» **What needs to be done**: From the listing below, copy every line with the word "almost".

——

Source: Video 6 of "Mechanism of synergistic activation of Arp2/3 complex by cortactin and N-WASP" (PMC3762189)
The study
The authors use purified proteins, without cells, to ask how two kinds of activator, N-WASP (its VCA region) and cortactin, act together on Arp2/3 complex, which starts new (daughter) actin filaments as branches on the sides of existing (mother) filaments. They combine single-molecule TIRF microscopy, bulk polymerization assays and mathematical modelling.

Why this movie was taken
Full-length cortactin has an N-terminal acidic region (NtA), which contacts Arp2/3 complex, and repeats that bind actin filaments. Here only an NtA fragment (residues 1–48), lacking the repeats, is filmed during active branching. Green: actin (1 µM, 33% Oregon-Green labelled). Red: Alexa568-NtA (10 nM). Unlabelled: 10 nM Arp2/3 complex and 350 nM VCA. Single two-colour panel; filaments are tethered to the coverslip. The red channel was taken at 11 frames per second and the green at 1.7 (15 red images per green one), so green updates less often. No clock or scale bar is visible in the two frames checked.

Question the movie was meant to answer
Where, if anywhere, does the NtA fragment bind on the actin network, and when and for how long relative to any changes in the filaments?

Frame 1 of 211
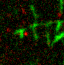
Purified proteins are rebuilding a branched actin network on the coverslip. Normally, VCA hands actin monomers to Arp2/3 complex and activates it on the side of a mother filament, and the complex then starts a daughter at roughly 70° that elongates from its free barbed end. In other work, cortactin contacts both Arp2/3 complex, through its acidic NtA, and filaments, through its repeats, and so favours branch junctions. The NtA fragment has lost the filament grip, so the movie tests whether contact with Arp2/3 complex alone can hold it on the network, and whether it arrives before, during or after a daughter appears. VCA, which also binds Arp2/3 complex, is in 35-fold excess over NtA and may compete with it.

Branching is already under way: labelled actin forms short filaments that meet at angles, including a compact two-armed structure that is probably a mother with a young daughter, although crossing filaments can look similar. NtA does not decorate the filaments. Its strongest spot sits just beside that structure rather than clearly on it, a second lies near the end of another filament, and others rest on bare surface. Arp2/3 complex is unlabelled, so one frame cannot separate binding from chance adsorption to the glass; dwell time and later actin growth must decide.

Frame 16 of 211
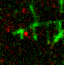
NtA is still not exchanging on and off the filaments in any clear way. Its strongest spot has stayed fixed beside the two-armed structure throughout, about 1.4 s at the stated red frame rate, without moving onto it and with no new branch appearing there. Long dwell alone does not show binding to Arp2/3 complex, because weaker NtA spots on bare surface also stay in place, as expected for molecules stuck to the glass. The spot near the filament end behaves differently: it fades, brightens again and is almost gone now. That could be repeated brief binding, dye blinking or local wobble.

Actin changes only once, early in the interval, and then looks the same because its channel updates slowly. A short filament and the thick filament below it now meet, probably because loosely tethered segments swing thermally. At 1 µM actin, barbed ends are known to add only tens of nanometres per second, so growth over this time would be below resolution.

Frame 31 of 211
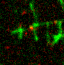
An NtA molecule now appears on the actin network, the first good candidate for binding through Arp2/3 complex. It arrives by frame 19 at a short actin stub beside the central junction and is still there at frame 31, at least 1.1 s later at the stated rate. Because NtA lacks the filament-binding repeats, the likeliest anchor is an Arp2/3 complex on the filament, possibly one at a branch point or at the stub's end. Chance sticking to glass under the filament remains possible. The stub was already faintly visible before NtA became obvious, and no new daughter has clearly grown from it. With actin refreshed only once, NtA's arrival cannot be timed against nucleation.

The strong spot beside the two-armed structure dims, recovers in exactly the same place, then dims again. That fits dye blinking on an immobilised molecule better than unbinding and precise rebinding. Another NtA on bare surface is bright only at frame 23, showing how brief nonspecific visits can be.

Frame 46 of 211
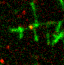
The NtA molecule at the central junction stays bound through this whole interval, so its visit now lasts at least about 2.5 s at the stated rate, and actin is building up underneath it. At the one actin refresh the stub is brighter than at the previous update, while NtA keeps its place at the stub. This is what a daughter just starting from an NtA-bound Arp2/3 complex would look like, although a stub settling toward the glass could also brighten.

Just after that refresh NtA shifts slightly in a single step and then stays at the new position, whereas the equally bright NtA beside the two-armed structure had not shifted at all. A molecule riding on a filament would move that way, so this favours an anchor on actin, probably Arp2/3 complex.

Dwell time alone does not prove the anchor: an NtA spot on bare glass above the two-armed structure lasts just as long. Elsewhere contact is brief. NtA near the far end of the horizontal filament is visible until about frame 40, then lost through unbinding or bleaching. The NtA just off the two-armed structure's outer tip, present on and off since the start, flickers at 35–41 and goes dark. A bright molecule lands on empty surface by frame 46.

The outer arm straightens once, probably thermal swinging.

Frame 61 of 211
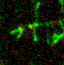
A daughter filament is probably emerging at the central junction, with the NtA molecule still bound at its base. NtA's visit now lasts at least about 3.8 s at the stated rate; it dims around frame 56 and recovers in the same place, probably blinking. At the interval's single actin refresh the stub has brightened again, and its bright part now covers about twice the area it did at frame 17. The new actin extends away from NtA, which stays on the edge facing the junction. That is the arrangement expected if NtA sits on the Arp2/3 complex that started the daughter while the barbed end grows away from it. Swinging into the illuminated layer could add to the brightening, since several other arms swing at the same refresh, but the increase has now run through two updates.

The bare-glass NtA that had matched this dwell is lost around frame 55.

NtA also samples other sites: the vertical filament's tip only at frame 56, and, from frame 59, the bend of the two-armed structure, a plausible branch point. That bend already existed, so this molecule would be joining a formed junction. NtA reappears near the horizontal filament's far end from about frame 48, through rebinding or blinking.

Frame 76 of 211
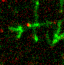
The NtA molecule at the base of the growing stub ends its long visit: it stays bright through frame 70, is faint at 71 and is gone at 72, giving a dwell of about 4.7 s from its first clear appearance. So fast a loss fits one molecule, but unbinding and bleaching look the same. During its stay it wobbled about three times more along one axis than the equally bright NtA stuck beside the two-armed structure, which supports an anchor on mobile actin. The stub persists after the loss, so if NtA was holding an Arp2/3 complex there, the branch did not need it to remain.

At frame 76, NtA is bright again, now at the stub's outer end. A second molecule may have touched the growing end, or the first may have gone dark and reappeared on a swinging stub. The actin image has not refreshed since frame 62, so it could be lagging behind such a movement.

At that refresh, the two-armed structure's arm and other filaments swing. NtA leaves the two-armed bend after about frame 64, making that contact brief, while it still flickers near the horizontal filament's far end.

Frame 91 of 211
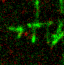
NtA makes only a fleeting visit to the outer end of the central stub, which keeps growing as a probable daughter. The molecule is bright in frame 76 alone, dark at 77, weak at 78–79 and essentially lost by 81, so this appearance lasts under about 0.5 s, ended by unbinding or bleaching. When actin refreshes at frame 77, the stub is slightly longer and reaches the place NtA had occupied. This supports contact with the stub's end and a lagging actin image, but still allows either a second molecule or blinking of the first. NtA has not returned to the stub's base.

A weaker NtA lies against the upper side of the lower filament segment, clearest around frames 79–83 and faded by 89–91. Faint signal was already there before the segment appeared to swing toward it, so sticking to glass remains possible. NtA also persists on bare surface between the filaments from frame 78 to 91, exactly where the strong NtA beside the two-armed structure sat at the start, so one stuck, blinking molecule may account for both.

The thin filament now lines up with the horizontal filament's far end, probably through swinging rather than new branching.

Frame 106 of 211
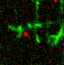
The actin network rearranges while NtA makes no firm new binding event on it. The probable daughter at the central junction is a little longer again after this interval's actin refresh at frame 92, now without NtA at its base, so its growth does not depend on a visible NtA staying there. At the same refresh the lower segment has pivoted to point the other way, while the thick filament beside it straightens and a curved arm becomes distinct at its side. That arm could pass for a branch, but it is far longer than polymerization could build between two actin images, about 1.4 s at the stated red rate. Swinging or bending of existing, loosely tethered filaments is more likely; the thin filament seen before may now form part of it.

NtA between the two-armed structure and the lower segment is dark from frame 93 to 104, then bright in the same place at 105–106. Blinking of a stuck molecule fits, though another could have landed there. NtA also visits bare surface, strongest around frames 93–98. On actin, only weak signals remain: along the two-armed structure's short arm until about frame 100, and near the horizontal filament's far end, fading by 106. Neither is strong enough to establish binding through Arp2/3 complex.

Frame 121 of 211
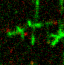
The central stub is now a distinct arm, roughly three times the size it had at frame 17, and it is best read as a daughter elongating from the place where NtA had been bound. When actin refreshes at frame 107 it also swings upward about its base, so part of the jump may be swinging into the illuminated layer.

At the same refresh the two-armed structure pivots as a unit: its outer arm drops, its short arm swings toward the neighbouring NtA, and its upper tip, until now a bump, stands out as a third short arm. Arms turning together suggest a real mechanical junction rather than crossing filaments, though one refresh cannot settle it.

The NtA beside it does not follow. It is dark or faint from frame 109 to 113, bright at 116, dark at 119 and bright at 121, always in one place, so a blinking molecule stuck to glass is likelier than one held by Arp2/3 complex.

NtA at the far end of the thin horizontal filament flickers from frame 111 to 121, dark at 113, 118 and 120. It lies where NtA has flickered since about frame 20, so it may be the same surface-held molecule. NtA just above the outer arm, from about frame 117, is likewise back at a spot occupied at the start of the movie. Neither coincides with resolvable growth.

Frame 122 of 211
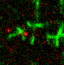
The thick filament's arms swing about the place where they meet, without any sign that NtA has started a new branch. At this single actin refresh, the arm that slanted down and away now points almost straight down, and the side arm appears longer, reaching a faint segment beyond it. Polymerization cannot add that much between two actin images, about 1.4 s apart, so the arm has probably swung or flattened into the thin illuminated layer. The shared meeting point fits a branch junction, but crossing filaments remain possible. No distinct NtA marks it.

NtA at the thin horizontal filament's far end is dark in this one frame, as it was at 118 and 120, and that stretch of actin fades at the same refresh. A joint loss would fit NtA riding on a filament that moved out of the illuminated layer, but a single dark frame in a flickering molecule says little.

NtA above the outer arm brightens in place while the arm's tip moves away, weakening that candidate. The strong NtA beside the short arm also stays put, again favouring attachment to glass.

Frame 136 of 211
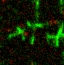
NtA keeps making weak contacts around the network, but none of them can be tied to a new daughter, because the actin image does not refresh during these roughly 1.3 s and so says nothing about growth or swinging.

One NtA molecule appears just off the two-armed structure's upper tip at frame 123, is brightest at 128 and is still flickering at 135, a dwell of at least about 1.1 s. Beside a filament end this could be binding to an Arp2/3 complex there. However, it sits just off the actin, and NtA had already flashed at this same place around frames 107–109, so sticking to glass is more likely.

NtA is visible again from frame 123 near where the thin horizontal filament's far end had faded, and flickers there to 136. This argues against its having left with the filament; blinking on the surface, or on actin now too dim to see, fits better.

The strong NtA beside the short arm nearly vanishes at 131 and recovers in place by 134, again resembling a blinking, immobilised molecule.

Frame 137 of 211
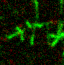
The thick filament's arms swing back about their shared meeting point, which supports thermal motion of flexible, loosely tethered actin rather than new branching. At this single actin refresh, the lower arm that had pointed straight down slants down and away again, and the upper arm dims, probably by leaving the illuminated layer. The lower arm now lines up with the arm on the far side of the junction, so those two may form one continuous mother filament. Which arm is mother and which is daughter remains uncertain, and crossing filaments are still possible.

Faint actin extends again from the horizontal filament's far end toward the place where NtA has been flickering. This partly revives the idea that NtA sits at that filament's end, though swinging past a surface-stuck molecule would look similar.

The strong NtA beside the two-armed structure's short arm is not visible now. After its earlier recoveries, one dark frame cannot separate blinking from unbinding or bleaching.

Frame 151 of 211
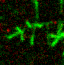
NtA keeps sampling the coverslip and network in brief visits, and none can be tied to nucleation because actin does not refresh during these roughly 1.3 s. Several visits are plainly off actin: one molecule flashes just below the two-armed structure's outer arm at frames 139–140, another appears only around frame 142 and another only around 146, all on bare surface. A further one brightens above the outer arm between 146 and 151, where NtA has been seen repeatedly. With nothing visible to hold them, chance sticking to glass is likely.

NtA touches the central daughter's outer end around frame 142 only, for under about 0.5 s. The daughter is longer than at frame 76, when NtA last touched its end, and this contact is correspondingly farther out, so it is not a return to one fixed anchor. Brief contact with the growing end, or a chance landing beside it, are both possible.

NtA near the horizontal filament's end flickers throughout and sits just beyond the visible actin at 151, so surface attachment remains plausible.

The strong NtA beside the short arm stays dark, making bleaching or unbinding more likely.

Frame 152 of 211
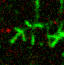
The two-armed structure turns again as a connected unit, and NtA does not follow it. At this actin refresh the outer arm swings down and bends, while the upper tip and, more slightly, the short arm rotate in the same sense around their shared meeting point. The same kind of joint movement occurred near frame 109, so this repeat strengthens the case for a real, flexible junction over crossing filaments. It is thermal motion of existing actin, with no resolvable daughter added.

NtA above the outer arm holds its place as the arm's tip moves away, so it is probably stuck to glass rather than held by Arp2/3 complex on that arm. NtA near the horizontal filament's end also stays put, though dimmer, while the actin leading toward it fades; this again favours surface attachment. Faint NtA signal on both arms is too close to background to call binding.

A small actin spot appears on bare surface below the filaments, possibly a short filament drifting into the illuminated layer.

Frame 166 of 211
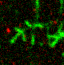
NtA coincides with actin partway along the two-armed structure's outer arm, but the arm has probably swung over a molecule already held by the glass. The signal I called too close to background at frame 152 is distinct from 153–154, strongest around 155, still present at 161, and nearly gone by 164–166, a dwell of about 1 s. NtA cannot grip filaments itself, so on its own this could be contact with an Arp2/3 complex on the filament's side. However, NtA flashed at exactly this place at frames 139–140, when the arm lay elsewhere and nothing but bare surface was visible there. A blinking, surface-held molecule explains both. Actin does not refresh here, so it cannot show whether the arm stayed over it.

A weaker NtA signal appears at the short arm's edge at 164–166, too briefly to judge. The bright NtA above the outer arm dims at 154 and 161 but recovers in place, consistent with a blinking molecule stuck to glass. NtA also visits bare surface well below the network around 153–166.

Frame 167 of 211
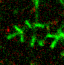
The two-armed structure swings once more as a connected unit, the third such joint movement, which further favours a flexible branch junction over crossing filaments. At this actin refresh the outer arm lifts, the short arm swings inward beneath the junction and the upper arm tilts in the same rotational sense. The swing is thermal motion, but the upper arm is also longer than when it first stood out near frame 107, so it is probably elongating as well.

No daughter has appeared along the outer arm where NtA overlapped it around frame 155. The test is weak: one update allows only a small fraction of a micrometre of growth, near or below resolution, and that NtA may never have been on the filament. NtA above that arm dims but stays in place as the arm swings up toward it, again fitting attachment to glass. The weak NtA at the short arm's edge is lost as the arm moves, so its binding remains unproven.

The isolated actin spot below the filaments becomes larger and brighter, probably because a filament end is settling into the illuminated layer; polymerization is too slow.

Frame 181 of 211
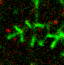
NtA keeps sampling the surface, but no visit can be linked to nucleation, because actin does not refresh during these roughly 1.3 s. The NtA above the two-armed structure's outer arm stays bright throughout with no filament touching it, and NtA beyond the horizontal filament's end is also present throughout at its usual place, so dwell time alone remains poor evidence for Arp2/3 complex binding.

A weaker NtA just beneath the outer arm is distinct at 168–169, dim by 174 and back at 175 and 181. The arm has lifted away from this spot, yet NtA is exactly where it overlapped the arm around frames 154–161. That shows the earlier overlap was most likely a blinking molecule held by the glass, not one on the filament. Repeated visits to a surface-bound Arp2/3 complex are also possible.

Other contacts are shorter: an NtA between the horizontal filament's end and the thick filament lasts only from 169 to 170, and signals beside the short arm and at the neighbouring lower segment's upper end stand out only around 172. NtA beside the vertical filament flickers in place, off the actin axis.

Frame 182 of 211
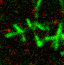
Thermal swinging again reshapes the actin network at this refresh, while the central daughter and the two-armed structure's upper arm continue to lengthen. The daughter at the central junction swings upward about its base and is now several times the size of the stub on which NtA first appeared. The lower segment keeps its upper end nearly fixed while its lower end swings over to the compact actin spot beside it, making a continuous-looking, brighter shape. This is probably existing filaments overlapping: polymerization is too slow to join them in one refresh, and no distinct NtA marks the contact. It shows how easily a swing can imitate a branch or an elongating filament.

The thick filament's lower arm swings to point down, and its upper arm becomes longer and more distinct, now nearly in line with it. Those two could form the mother with the side arm as daughter, the reverse of my frame 137 pairing, so the assignment remains open.

NtA above the two-armed structure's outer arm stays put while that arm lifts and shifts slightly, again favouring attachment to glass. NtA beneath the arm fades, and NtA beside the vertical filament brightens off the actin axis; neither change establishes binding.

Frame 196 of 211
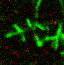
NtA returns for an instant to the base of the central daughter. It is bright in frame 185 alone, at the spot where the long visit of frames 19–71 took place, then gone. The return points to a persistent binding site at this junction, probably its Arp2/3 complex, although a flash this short could also be a chance landing. It also shows that NtA is not reliably retained on a branch that has already formed.

The NtA above the two-armed structure's outer arm stays bright through frame 190, weakens and is lost by 194, about 4 s after it last brightened, through unbinding or bleaching, without any filament having been involved. Dwell time alone therefore cannot identify an Arp2/3 complex anchor; the stub visit is stronger because NtA moved there with the actin and a filament grew from the place.

Other NtA molecules touch bare surface briefly: one below the outer arm only at frames 184–186, another beyond its tip around 189. NtA off the thick filament's upper arm fades at 191 and recovers in place, probably blinking.

A weak candidate is NtA at the lower segment's upper end, clearest at 192–195, where a signal also stood out near 172. It sits at the actin's edge. Actin does not refresh, so nucleation cannot be judged.

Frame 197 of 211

——

» **Result of this exercise**:
NtA is still not exchanging on and off the filaments in any clear way. Its strongest spot has stayed fixed beside the two-armed structure throughout, about 1.4 s at the stated red frame rate, without moving onto it and with no new branch appearing there. Long dwell alone does not show binding to Arp2/3 complex, because weaker NtA spots on bare surface also stay in place, as expected for molecules stuck to the glass. The spot near the filament end behaves differently: it fades, brightens again and is almost gone now. That could be repeated brief binding, dye blinking or local wobble.
The thick filament's arms swing about the place where they meet, without any sign that NtA has started a new branch. At this single actin refresh, the arm that slanted down and away now points almost straight down, and the side arm appears longer, reaching a faint segment beyond it. Polymerization cannot add that much between two actin images, about 1.4 s apart, so the arm has probably swung or flattened into the thin illuminated layer. The shared meeting point fits a branch junction, but crossing filaments remain possible. No distinct NtA marks it.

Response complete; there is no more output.